▶ Task requirements
Among the records that follow, set down only the lines from the one containing "The Tm3 arbors show their" to the one containing "Frame 61, 18.5 s", both included, exactly.

***** Material supplied

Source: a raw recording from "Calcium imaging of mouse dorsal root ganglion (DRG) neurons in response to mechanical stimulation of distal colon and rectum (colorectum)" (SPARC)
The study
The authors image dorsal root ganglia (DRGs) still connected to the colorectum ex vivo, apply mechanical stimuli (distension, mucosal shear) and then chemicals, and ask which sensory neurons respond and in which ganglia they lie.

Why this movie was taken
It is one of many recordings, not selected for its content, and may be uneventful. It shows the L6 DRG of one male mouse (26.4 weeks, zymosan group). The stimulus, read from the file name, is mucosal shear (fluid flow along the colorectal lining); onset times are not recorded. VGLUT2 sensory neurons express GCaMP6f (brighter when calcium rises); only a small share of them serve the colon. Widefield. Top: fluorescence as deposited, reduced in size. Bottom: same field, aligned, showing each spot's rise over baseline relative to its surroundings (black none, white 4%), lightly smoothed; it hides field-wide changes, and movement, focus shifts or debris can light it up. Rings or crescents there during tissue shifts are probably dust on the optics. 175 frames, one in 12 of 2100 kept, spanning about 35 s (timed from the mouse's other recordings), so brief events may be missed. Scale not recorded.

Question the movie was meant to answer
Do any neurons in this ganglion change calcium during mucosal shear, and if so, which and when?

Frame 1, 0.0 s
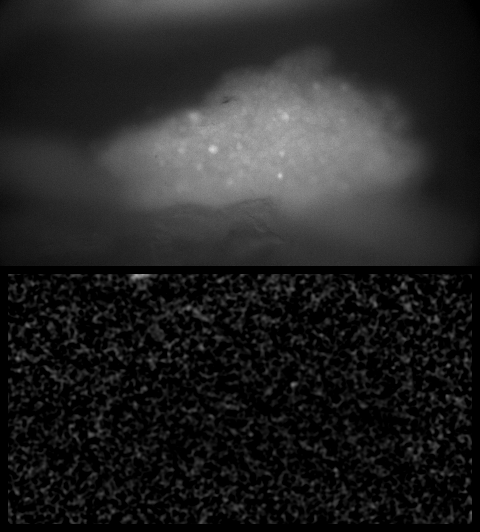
The L6 dorsal root ganglion houses the cell bodies of sensory neurons, each with one axon that splits into a branch to the periphery and a branch to the spinal cord. In mice, colorectal afferents at this level travel mainly in the pelvic nerve, and some have endings in or near the mucosa that detect light shear. Shear is thought to open mechanically gated channels in those endings. If spikes follow and invade the soma, voltage-gated calcium channels open and GCaMP6f brightens within a fraction of a second, then fades more slowly. The soma therefore reports firing that began centimetres away, and only the few neurons serving the colon should respond.

The ganglion now looks quiet. Its packed neurons give a diffuse glow, blurred by out-of-focus cells, with a handful of brighter somata scattered through it. Their brightness alone does not mean they are firing: more indicator, higher resting calcium, poor cell health or a position nearer the focal plane could each explain it. The rise-over-baseline map is almost all noise. One faint spot lies near a bright soma in the upper middle of the ganglion, too weak to call a response, and the stronger patch at the field's edge lies outside the ganglion, so it is probably tissue movement.

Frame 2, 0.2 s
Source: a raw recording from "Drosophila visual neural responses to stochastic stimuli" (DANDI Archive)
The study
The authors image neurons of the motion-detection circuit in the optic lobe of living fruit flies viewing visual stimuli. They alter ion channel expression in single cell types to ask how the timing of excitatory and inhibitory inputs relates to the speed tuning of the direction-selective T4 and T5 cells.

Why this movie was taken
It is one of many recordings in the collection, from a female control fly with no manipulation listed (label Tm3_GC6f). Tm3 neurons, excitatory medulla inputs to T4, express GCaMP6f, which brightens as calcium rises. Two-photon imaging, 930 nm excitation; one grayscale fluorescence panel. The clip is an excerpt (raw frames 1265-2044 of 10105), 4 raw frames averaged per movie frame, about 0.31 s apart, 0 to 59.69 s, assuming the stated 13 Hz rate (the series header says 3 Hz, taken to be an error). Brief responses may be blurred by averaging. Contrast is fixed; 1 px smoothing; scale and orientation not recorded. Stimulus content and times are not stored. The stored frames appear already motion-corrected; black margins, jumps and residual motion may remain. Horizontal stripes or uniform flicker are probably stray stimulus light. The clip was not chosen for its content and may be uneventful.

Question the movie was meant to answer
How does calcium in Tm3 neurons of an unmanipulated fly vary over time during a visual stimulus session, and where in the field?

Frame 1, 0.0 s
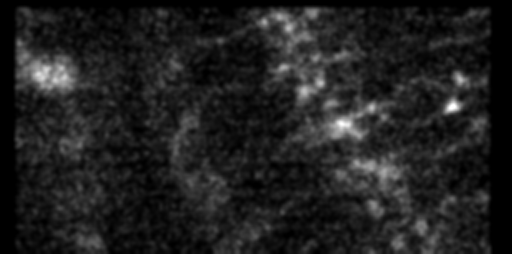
Tm3 neurons carry the brightness-increment (ON) signal inward through the fly's optic lobe. From other work, their dendrites in the outer medulla collect input, notably from L1, and their axons run down the columns to arborize in the deep medulla (M9-M10), where they excite T4 dendrites with acetylcholine, before continuing to the lobula. T4 compares this fast excitation with differently timed inputs, including inhibition, to compute motion direction, so Tm3 timing helps set its speed tuning. Each Tm3 responds to light in its own patch of visual space; GCaMP6f reports the resulting calcium entry, and this control fly gives the unmanipulated baseline.

Here the Tm3 processes form an oblique band of bright clumps, probably arbors of neighbouring columns within one medulla layer, with thin, dim neurites running roughly parallel away from it, probably axons. A compact varicosity among these neurites is especially bright. Beyond the band lie a faint arc and a bright patch at the far edge, perhaps the lobula branch or other labelled tissue; their identity is uncertain. The arbors differ in brightness, but one frame cannot separate higher calcium from more indicator or denser membrane, so whether any column is currently responding remains open.

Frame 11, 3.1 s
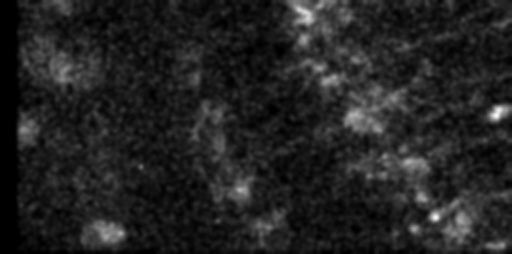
The Tm3 arbors show no calcium event that can be separated from movement of the living brain. The tissue drifts sideways, and the focal plane probably passes through different depths. In the large arbor midway along the band, a neurite leading into it is sharp at 0.6 and 1.5 s, blurred at 0.9 and 2.2 s, and replaced by a rounder, dimmer clump by 3.1 s. Calcium entry would brighten an arbor while leaving its branches in place, whereas here different branches come and go. Muscle contraction or gut movement in the fly could displace the optic lobe this way, though neither is visible.

By 3.1 s the faint arc has resolved into separate clumps. At the far edge one patch dims while another, lower down, brightens and becomes compact. These opposite changes could hide local responses, but coming with new shapes they more likely reflect different processes entering focus. The separate far-edge patches might be Tm3 terminals in the lobula, still a guess.

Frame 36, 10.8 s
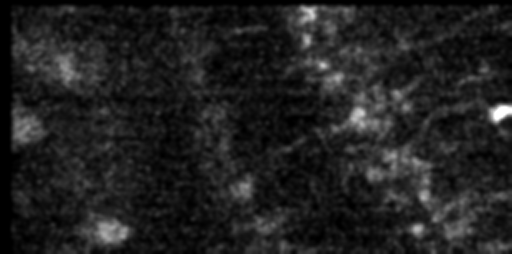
The Tm3 arbors show their first probable calcium response, a shared rise lasting about 5 s. Between 3.7 and 4.6 s the mid-band arbors and the arc more than double in brightness, while the lower far-edge patch gains only about 30%. They stay raised until 9.5 s, with brief dips at 5.2 and 6.8 s. A wide-field stimulus driving many columns together would look like this. Neurites soften at 6.8 s, so that dip may be partly defocus.

The arbors then fall quickly. From 9.5 to 9.8 s the arc and the lower mid-band arbor lose about a third of their signal while the lower far-edge patch holds steady, which fits calcium clearance. Movement in depth follows: by 10.8 s the tissue has shifted, the mid-band arbors are dimmer and broken up, and the varicosity, weak at 8.3 s, is intense. Much of the band again resembles 3.1 s, suggesting a reversible displacement rather than bleaching or damage.

Thin neurites now span part of the gap between band and arc, so the arc is probably another arbor layer along the same Tm3 axons.

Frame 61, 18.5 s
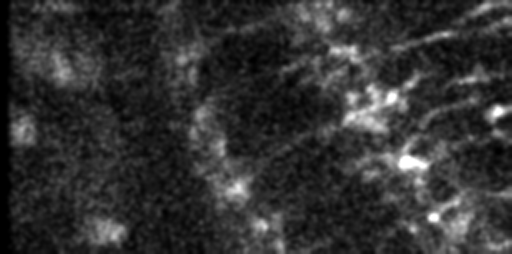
The Tm3 arbors stay low for several seconds and then rise together again, probably in calcium. Between 10.8 and 16.9 s band and arc remain well below their earlier level, and the band softens and dims at 13.2 and 16.0 s, so movement in depth continues. At 17.2 s the mid-band arbors and the arc brighten by about 40-50% within one frame while the lower far-edge patch hardly changes. They climb further by 18.5 s, to about the level of the first response. The fairest comparison is 14.8 s with 18.5 s: the same curved neurite enters the same mid-band arbor, yet both are much brighter at the later time. An ON stimulus depolarizing Tm3 cells in several columns, and opening voltage-gated calcium channels along their processes, could do this.

From 14.8 to 18.5 s the lower far-edge patch gains about a third and the arbors 55-80%, so more than a uniform light change is involved. That patch had halved near 16.5 s and then recovered, however, so returning focus inflates the climb and the size of any calcium rise is uncertain. The arc brightening with the band fits its being a second arbor layer of the same cells, without proving it.

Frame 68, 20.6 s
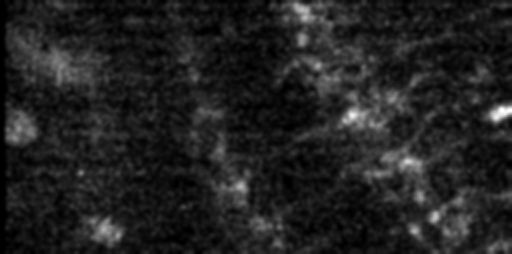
The Tm3 arbors lose the shared brightening seen at 18.5 s, as expected if calcium is being pumped and buffered back toward rest. The fall is not smooth. Band and arc dip sharply at 19.1 s, rebound at 19.4 s almost to their peak, then drop through 19.7 and 20.0 s and are low by 20.6 s. The rebound could be a second response to a fluctuating stimulus. The final fall comes about 10 s after the one near 9.5 s, a hint of regular drive, although two events cannot establish a rhythm.

Between 19.4 and 20.6 s the arc loses nearly 40% and the paired bright clumps in the upper mid-band arbor lose more than half, while the lower far-edge patch loses about 15%. Neither bleaching nor a uniform loss of light explains that contrast, which strengthens the case that arc and band belong to the same cells. The varicosity stays intense; it may carry more indicator or steadily higher calcium, or belong to another cell.

Movement in depth still contributes: the lower mid-band arbor changes from a compact, intense body into separate dim branches, and its curved neurite breaks up, so the size of the calcium fall remains uncertain.

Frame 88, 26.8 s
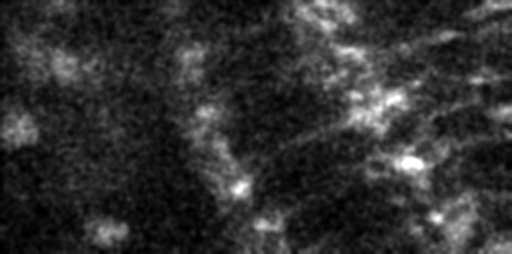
The Tm3 arbors stay mostly low for about 6 s and then show another strong shared rise that fits a calcium response well. Small bumps reach band and arc at 20.9, 23.1 and 23.7 s, and a brief peak comes at 24.3 s, when both gain about 40% and the lower far-edge patch about 15%. That peak lasts one frame and follows a sideways shift, so its cause is uncertain. By 25.2 s band and arc reach their dimmest state so far, but the upper far-edge patch dims too, so movement shares in that trough.

At 25.8 s the parallel neurites are crisp while the arbors are still dim. Between 26.2 and 26.5 s the mid-band arbors and the arc brighten by about 75% within one frame and stay high at 26.8 s, while the lower far-edge patch gains about 30% and then slips back, so focus alone is unlikely to explain the step. An ON input probably depolarized several columns together, admitting calcium along each axon; matching rises in arc and band again suggest two arbor layers of the same cells.

The varicosity leaves the field at 23.7 s as the brain shifts sideways, and is weak at 25.8 and 26.8 s, probably from movement in depth.

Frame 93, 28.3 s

**********

▶ Exercise result
The Tm3 arbors show their first probable calcium response, a shared rise lasting about 5 s. Between 3.7 and 4.6 s the mid-band arbors and the arc more than double in brightness, while the lower far-edge patch gains only about 30%. They stay raised until 9.5 s, with brief dips at 5.2 and 6.8 s. A wide-field stimulus driving many columns together would look like this. Neurites soften at 6.8 s, so that dip may be partly defocus.

The arbors then fall quickly. From 9.5 to 9.8 s the arc and the lower mid-band arbor lose about a third of their signal while the lower far-edge patch holds steady, which fits calcium clearance. Movement in depth follows: by 10.8 s the tissue has shifted, the mid-band arbors are dimmer and broken up, and the varicosity, weak at 8.3 s, is intense. Much of the band again resembles 3.1 s, suggesting a reversible displacement rather than bleaching or damage.

Thin neurites now span part of the gap between band and arc, so the arc is probably another arbor layer along the same Tm3 axons.

Frame 61, 18.5 s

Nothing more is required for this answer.